Shanghai Public Security Bureau secretly monitors British, U.S. and Australian citizens, including government personnel, senior executives of giant corporations-Shanghai airport sets up secret monitoring list of British, U.S. and Australian visitors, including 9-year-old child

Foreign media recently revealed that a confidential internal data from Shanghai’s Pudong International Airport showed that nearly 700 Americans, 161 Australians and more than 100 Britons were secretly placed on a watch list by Chinese Communist authorities at immigration, including government workers, corporate CEOs, seemingly ordinary tourists and even children as young as 9 years old.

The New York Post reported on July 7 that the data was first obtained by Australian cybersecurity firm Internet2.0 and later shared with the New York Post.

Security experts said the lists were originally stored on the servers of the Shanghai Public Security Bureau, and they were unsure whether the travelers were specifically selected for inclusion in the database or whether it was part of a broader Communist Party surveillance operation.

U.S. media reported that the highly classified database contained a spreadsheet with names, dates of birth and passport numbers of 697 U.S. citizens who were blacklisted when they passed through Shanghai’s Pudong International Airport in 2018 and 2020.
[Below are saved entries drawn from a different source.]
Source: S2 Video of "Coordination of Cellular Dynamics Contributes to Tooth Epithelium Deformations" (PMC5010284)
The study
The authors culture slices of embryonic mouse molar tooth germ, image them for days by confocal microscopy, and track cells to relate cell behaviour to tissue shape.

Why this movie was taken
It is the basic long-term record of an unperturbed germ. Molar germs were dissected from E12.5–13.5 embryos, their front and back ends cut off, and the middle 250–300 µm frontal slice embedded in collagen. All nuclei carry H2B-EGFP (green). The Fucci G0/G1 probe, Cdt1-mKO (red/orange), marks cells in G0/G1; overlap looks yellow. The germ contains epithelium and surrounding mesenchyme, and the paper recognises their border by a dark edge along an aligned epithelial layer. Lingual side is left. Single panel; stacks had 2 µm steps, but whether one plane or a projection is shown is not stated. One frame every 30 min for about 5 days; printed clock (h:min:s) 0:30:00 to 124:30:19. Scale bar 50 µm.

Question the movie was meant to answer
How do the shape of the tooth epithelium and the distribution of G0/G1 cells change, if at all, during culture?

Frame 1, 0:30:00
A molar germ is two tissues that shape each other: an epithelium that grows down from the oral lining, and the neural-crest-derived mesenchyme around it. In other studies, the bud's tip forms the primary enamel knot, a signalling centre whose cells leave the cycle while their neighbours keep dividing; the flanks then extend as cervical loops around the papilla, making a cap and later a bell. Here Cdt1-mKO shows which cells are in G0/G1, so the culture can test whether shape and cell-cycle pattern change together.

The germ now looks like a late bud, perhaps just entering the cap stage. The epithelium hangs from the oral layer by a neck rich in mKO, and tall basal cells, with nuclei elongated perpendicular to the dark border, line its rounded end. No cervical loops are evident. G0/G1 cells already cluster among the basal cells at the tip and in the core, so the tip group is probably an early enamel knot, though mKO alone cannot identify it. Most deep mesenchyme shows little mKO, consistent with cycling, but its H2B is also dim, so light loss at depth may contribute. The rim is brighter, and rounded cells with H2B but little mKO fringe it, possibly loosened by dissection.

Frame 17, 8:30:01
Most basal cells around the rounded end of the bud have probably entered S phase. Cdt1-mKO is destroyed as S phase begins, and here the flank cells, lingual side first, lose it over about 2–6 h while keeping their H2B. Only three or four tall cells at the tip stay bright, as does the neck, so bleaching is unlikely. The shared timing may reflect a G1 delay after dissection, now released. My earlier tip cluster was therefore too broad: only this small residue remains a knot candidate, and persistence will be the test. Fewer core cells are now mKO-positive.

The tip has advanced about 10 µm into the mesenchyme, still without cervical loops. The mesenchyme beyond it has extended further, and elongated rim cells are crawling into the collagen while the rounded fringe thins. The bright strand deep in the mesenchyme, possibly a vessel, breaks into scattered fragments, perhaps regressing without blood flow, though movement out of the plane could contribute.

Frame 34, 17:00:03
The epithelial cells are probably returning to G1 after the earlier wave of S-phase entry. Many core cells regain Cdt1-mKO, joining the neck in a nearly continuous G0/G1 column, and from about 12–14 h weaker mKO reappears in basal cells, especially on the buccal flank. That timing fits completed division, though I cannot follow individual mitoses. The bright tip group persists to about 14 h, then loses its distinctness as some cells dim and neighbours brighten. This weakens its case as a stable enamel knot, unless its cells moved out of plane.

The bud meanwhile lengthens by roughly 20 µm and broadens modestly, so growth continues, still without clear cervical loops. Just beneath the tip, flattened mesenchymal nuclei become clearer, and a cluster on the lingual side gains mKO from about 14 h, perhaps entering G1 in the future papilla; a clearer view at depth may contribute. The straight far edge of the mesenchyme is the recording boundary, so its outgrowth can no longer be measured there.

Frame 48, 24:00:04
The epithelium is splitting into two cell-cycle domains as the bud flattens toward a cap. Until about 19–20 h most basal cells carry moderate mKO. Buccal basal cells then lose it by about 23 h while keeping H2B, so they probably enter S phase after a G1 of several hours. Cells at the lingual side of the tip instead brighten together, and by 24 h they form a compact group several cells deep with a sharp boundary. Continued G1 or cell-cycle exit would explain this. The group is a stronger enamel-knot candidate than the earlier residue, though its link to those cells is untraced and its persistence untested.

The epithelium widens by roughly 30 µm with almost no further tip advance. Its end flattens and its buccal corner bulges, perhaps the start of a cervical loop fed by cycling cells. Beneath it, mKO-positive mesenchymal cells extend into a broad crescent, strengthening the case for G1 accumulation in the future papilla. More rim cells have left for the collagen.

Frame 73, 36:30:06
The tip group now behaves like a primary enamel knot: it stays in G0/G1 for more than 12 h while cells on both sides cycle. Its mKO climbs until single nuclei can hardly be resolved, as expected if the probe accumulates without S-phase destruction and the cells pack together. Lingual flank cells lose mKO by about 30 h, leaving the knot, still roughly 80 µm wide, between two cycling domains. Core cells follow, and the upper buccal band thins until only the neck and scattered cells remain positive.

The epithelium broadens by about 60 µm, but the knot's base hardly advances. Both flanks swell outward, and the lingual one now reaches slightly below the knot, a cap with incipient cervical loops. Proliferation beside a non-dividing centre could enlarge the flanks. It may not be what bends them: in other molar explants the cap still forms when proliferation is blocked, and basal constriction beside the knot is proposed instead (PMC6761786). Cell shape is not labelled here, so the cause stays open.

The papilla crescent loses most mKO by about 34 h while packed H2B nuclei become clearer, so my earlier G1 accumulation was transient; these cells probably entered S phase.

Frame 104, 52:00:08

Many of those on the list are researchers or professors at U.S. universities – including an executive at New York University in Shanghai. The list also contains corporate executives in the fields of finance, technology and biomedicine, including executives from major U.S. companies such as Apple, Microsoft, GE Healthcare, Pfizer and Merrill Lynch.

Grammy Award-winning R&B singer Ashanti Douglas, an employee of the U.S. State Department’s Bureau of International Organization Affairs, and a documentary filmmaker are also on the list.
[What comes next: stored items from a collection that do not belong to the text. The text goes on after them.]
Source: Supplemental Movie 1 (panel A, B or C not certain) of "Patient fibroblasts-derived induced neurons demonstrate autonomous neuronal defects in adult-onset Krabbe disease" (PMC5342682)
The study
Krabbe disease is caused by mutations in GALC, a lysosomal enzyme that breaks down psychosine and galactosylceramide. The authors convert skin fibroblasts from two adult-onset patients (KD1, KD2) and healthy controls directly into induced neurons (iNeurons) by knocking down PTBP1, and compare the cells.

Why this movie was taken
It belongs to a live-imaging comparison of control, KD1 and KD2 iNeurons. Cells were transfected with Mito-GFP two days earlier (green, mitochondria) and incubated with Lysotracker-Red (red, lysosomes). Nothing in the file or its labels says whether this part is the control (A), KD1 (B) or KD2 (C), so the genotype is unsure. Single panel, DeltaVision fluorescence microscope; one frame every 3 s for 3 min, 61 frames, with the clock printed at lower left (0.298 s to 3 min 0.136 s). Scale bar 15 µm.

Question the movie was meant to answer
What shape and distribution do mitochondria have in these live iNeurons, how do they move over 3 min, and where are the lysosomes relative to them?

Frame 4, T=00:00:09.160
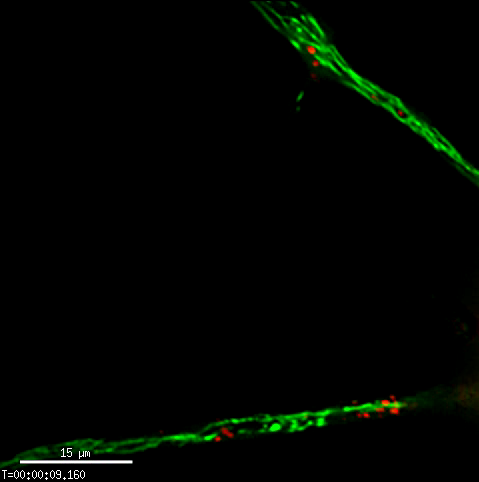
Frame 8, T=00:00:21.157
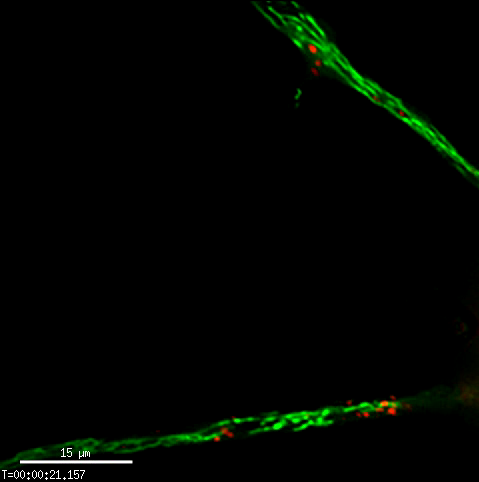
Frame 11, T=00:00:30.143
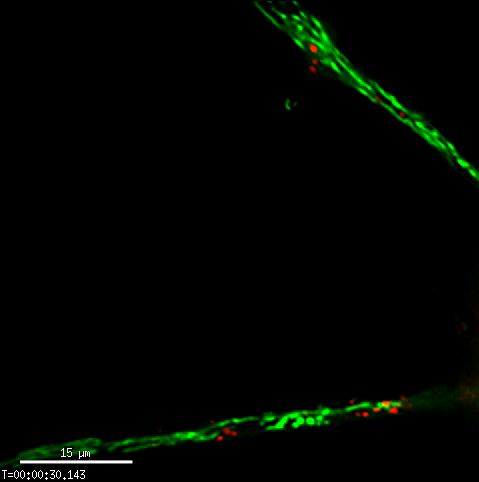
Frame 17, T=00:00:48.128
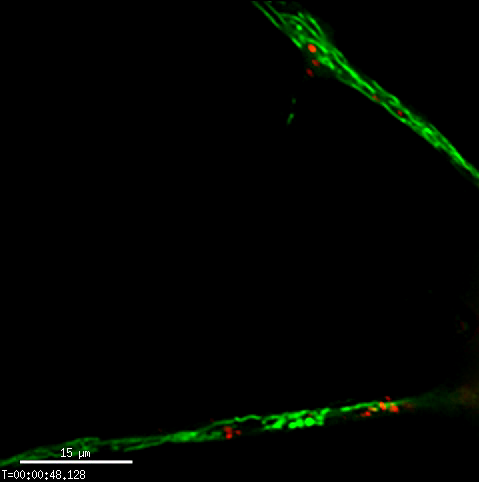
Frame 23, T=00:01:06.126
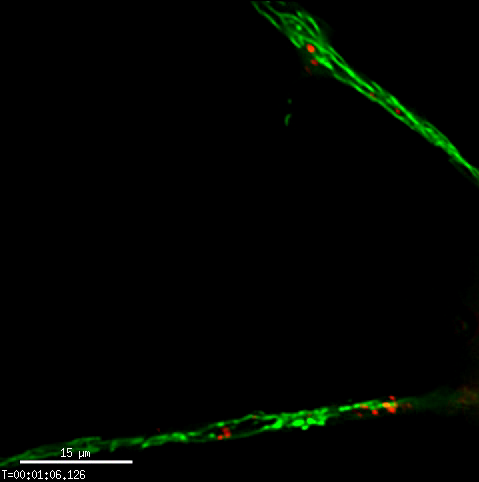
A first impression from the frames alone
The isolated mitochondrion circles its small neighbour and never gets more than about 3 µm away, as if on a leash. Seen: the mobile mitochondrion lies on the shaft side of its neighbour at 9-21 s, swings past its outer flank at 24-30 s and lies beyond it at 39-81 s. It is back on the shaft side at 90-99 s, then repeats the flank-to-far-side path between 102 and 147 s. Centre-to-centre distance stays near 1-3 µm, and the mitochondrion curls or turns crosswise at each passage. The notes treated this as stop-and-go transport with reversals; the repeated path around one nearly fixed point is a different pattern. Inference: the two could be the visible ends of one mitochondrion joined by a thin, under-filled membrane nanotunnel, or could share an ER or cytoskeletal tether. Motors on crossing microtubules in a thin lamella of limited width would also confine it. Thin tubes linking mitochondria are known in other cells.

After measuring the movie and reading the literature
A lone mitochondrion shuttles past a small neighbour
In one induced neuron, probably from a patient, a single mitochondrion leaves a thick process and passes a small dim neighbour twice within about 3 µm, but it is not seen to make a full circle and the images cannot show whether the two are joined.

First, what cannot be settled: whether the two mitochondria are physically linked. That needs photoactivation and membrane, ER and microtubule labels, and there is one pair in one recording.

The field matches the KD2 zoom of Fig. 6A, so the cell is probably from patient KD2. Beside a widening of the upper process lie a bright Mito-GFP rod about 2 µm long and a small dim spot. In 54 of the 58 frames from frame 4 on, both can be told apart, and their centres stay 1.0-3.3 µm apart. The rod makes two outward passages past the spot and one return, bending as it goes.

Some of the first reading does not hold. The spot is present in frames 1-3, and the rod emerges from the shaft in frame 3, about 3.7-3.9 µm away. They did not begin as two ends of one short mitochondrion. No full circle is resolved: the rod keeps to the side away from the shaft, and the return overlaps the spot. The radius changes threefold.

The tests for a leash are mixed. Against it, the rod's steps barely correlate with the spot's, and its overall spread is the same whether measured from the spot, the shaft or the laboratory frame (1.59, 1.60, 1.56 µm). For it, the far stop recurs within 0.08 µm relative to the spot but is 0.7-0.8 µm apart in the other frames. A small branch carrying both bodies would do the same. Resampled walks stay as close in 4.5-22% of runs, and in 44% when the real steps are reordered.

The bridge test is also mixed. In frames 16-24 a signal of 0.2-4 counts lies on the axis and not beside it, in 9 of 9 frames and both file versions. In frames 50-61, with longer gaps, it is absent in 12 of 12. Compression ghosts are nearly as strong. A synthetic 4-count bridge was detected in 21 of 21 frames, a 2-count one in only 12-13. A fainter tube, or one clipped away before encoding, remains possible.

The likeliest account is ordinary stop-and-go transport with reversals in a small thin side structure, past a fragment carried by that structure. Structure, tracks and motors are inferred. A control field has a lone mitochondrion crossing a thin lamella, with no partner; none of 13 viewed KD1 frames shows a pair.

The source passages, Fig. 6 and supplement do not describe the event. The nearest opened paper, PMC7478960, resolves motor-driven mitochondrial tubules. What is new here is only one described pair.

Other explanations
1) Nanotunnel or thin tubule between the two (about 9%). For: on-axis signal in 9 of 9 frames 16-24 (0.2-4.1 counts; sides 0-0.7); far stop repeated in the neighbour's frame; contact at frames 12-13 and 30. Against: in frames 50-61, with the longest gaps (1.5-2.3 µm), on-axis signal is 0-0.5 in 12 of 12 frames and never exceeds both sides. The early signal has the size of compression ghosts (1.5-3.1 counts beside the axis in 50-61) and could be ghost or defocused rod light. The pair did not start as two ends of one short rod. Sensitivity: an added 4-count bridge exceeded both sides in 21 of 21 frames, a 2-count bridge in only 12-13. Signal lost below the black level before encoding cannot be recovered.
2) Shared ER, cytoskeletal or membrane tether (about 10%). For: same neighbour-frame repeat. Against: edge gaps up to 2.3 µm are too long for a direct contact site; weak step coupling. No label.
3) Passive movement in a protrusion (about 5%). Against: pauses broken by single steps of 1 µm or more.
4) Drift or display artefact (about 1%). Against: both file versions agree; sampled shaft shift is at most about 6 px.

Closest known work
Nearest opened: PMC7478960 (passages) - mitochondrial dynamic tubulation: thin tubules extended and retracted along microtubules by KIF5B, with matrix GFP transfer through transient connections. Same: short-range out-and-back motion. Differs: tubules are resolved and tested there; here none is established. Left as new: only the description of one rod passing one neighbour twice.
PMC6513570 (opened, passages): nanotunnels in human muscle, 38 vs 2.1 per 100 mitochondria in mitochondrial disease vs control. Differs: fixed 3D EM.
PMC5599611 (opened, passages): Myo19 moving to filopodia tips and back after H2O2. Same kind of compartment perhaps; no stationary partner.
PMC5342682 (source, opened, passages): same recording, morphology and mean speed.
PMC6751374 (abstract only): dynamic mitochondria in zebrafish growth cones, occasionally filopodia.
Contact and tether searches returned no orbiting pair.

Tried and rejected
Bridge test, first form: its window included body edges, so it was replaced by a measurement of the gap centre with added synthetic bridges as positive control. Result mixed: above both sides in 9 of 21 frames, all in 16-24. Confinement: 4.5-22% (resampled blocks) or 44% (reordered steps), not significant and not decisive. Step coupling weak. Reference-frame test mixed: far stop favours the neighbour frame, overall spread favours none. My earlier statement that both stops are reused was wrong for the flank stop. Full circling: not found. Drift, focus and duplicates checked. Control: a free thread-like mitochondrion slides across a branch crotch without a partner. KD1: no isolated pair seen in 13 frames at high gain.

In addition, some of the people on the list appear to be ordinary tourists, such as college students and even children as young as 9 years old.

Internet2.0, the cybersecurity firm that obtained the list, said it provides “an unprecedented look at how China [the Communist Party] has used technology to build its surveillance state and how it uses data as a means of control.

“This system gives us a glimpse into China’s (CCP) ambition to collect everything it can and impose its will on the jurisdiction, violating norms of privacy and accountability.” Robert Potter and David Robertson, co-CEOs of Internet2.0, said in a statement.

While governments, including the United States, keep a watch list of suspected terrorists or people alleged to have committed serious crimes, these records from the Chinese Communist Party are completely different, the newspaper noted, showing that it is collecting and storing personal information from ordinary foreign visitors.

Britain and Australia have launched investigations

The list that has come to light shows 161 Australian citizens, including a former Australian intelligence chief.

The Australian Broadcasting Corporation (ABC) reported last week that the country’s security officials had obtained the data and were investigating.

Britain’s Telegraph newspaper reported that the list contained more than 100 British citizens, some of them government officials or business leaders, and that Britain’s MI5 was also investigating the matter.

In addition to details of international visitors, Internet2.0 found that the database also contains a blacklist of people monitored or questioned in Shanghai, many of whom are considered “terrorists,” including thousands of Uighur Muslims.

According to the company, this shows that Communist authorities are “blurring the lines between law and order, counterterrorism and political crime.

“Within this system, because there are no constraints, information is being collected on almost everyone.” The company’s co-CEO concluded in a statement.

Samantha Hoffman, a senior analyst at the Australian Strategic Policy Institute and a researcher on Chinese surveillance, told the ABC that she has seen similar public security databases in China.

She said, “It shouldn’t be an uncommon thing for any foreigner visiting China that they might be tracked [by Chinese Communist authorities].”

Zhenhua Data, a Shenzhen, China-based company, was also kicked in the media last year for collecting information on the Internet about prominent figures in politics and business and their friends, relatives and close associates in countries around the world. The story was reported simultaneously by the U.S. Washington Post, the Australian Financial Review, the U.K. Daily Telegraph and the U.K. Guardian, causing a stir.

The amount of data that came to light at the time was even more staggering, including 52,000 Americans, 35,000 Australians, 10,000 Britons and 5,000 Canadians. These included not only world-renowned politicians and businessmen, technology upstarts, academics, bank bosses, journalists and lawyers, but also their families, such as the eleven-year-old daughter of Canadian Prime Minister Justin Trudeau, the wife of former acting U.S. Secretary of the Navy Thomas Modly, and the names of their four children.

Zhenhua’s marketing and recruitment documents state that its main target customers are the Chinese Communist Party military. One of the corporate partners listed on Zhenhua’s website is a big data company called Topsy (TRS), which prominently advertises its work with clients such as the CCP’s military and Ministry of Public Security, and claims to provide big data analysis tools that can connect personal information, use of vehicles and communication records with a single click and present them concretely.

After being exposed by the media, Zhenhua’s website has been shut down.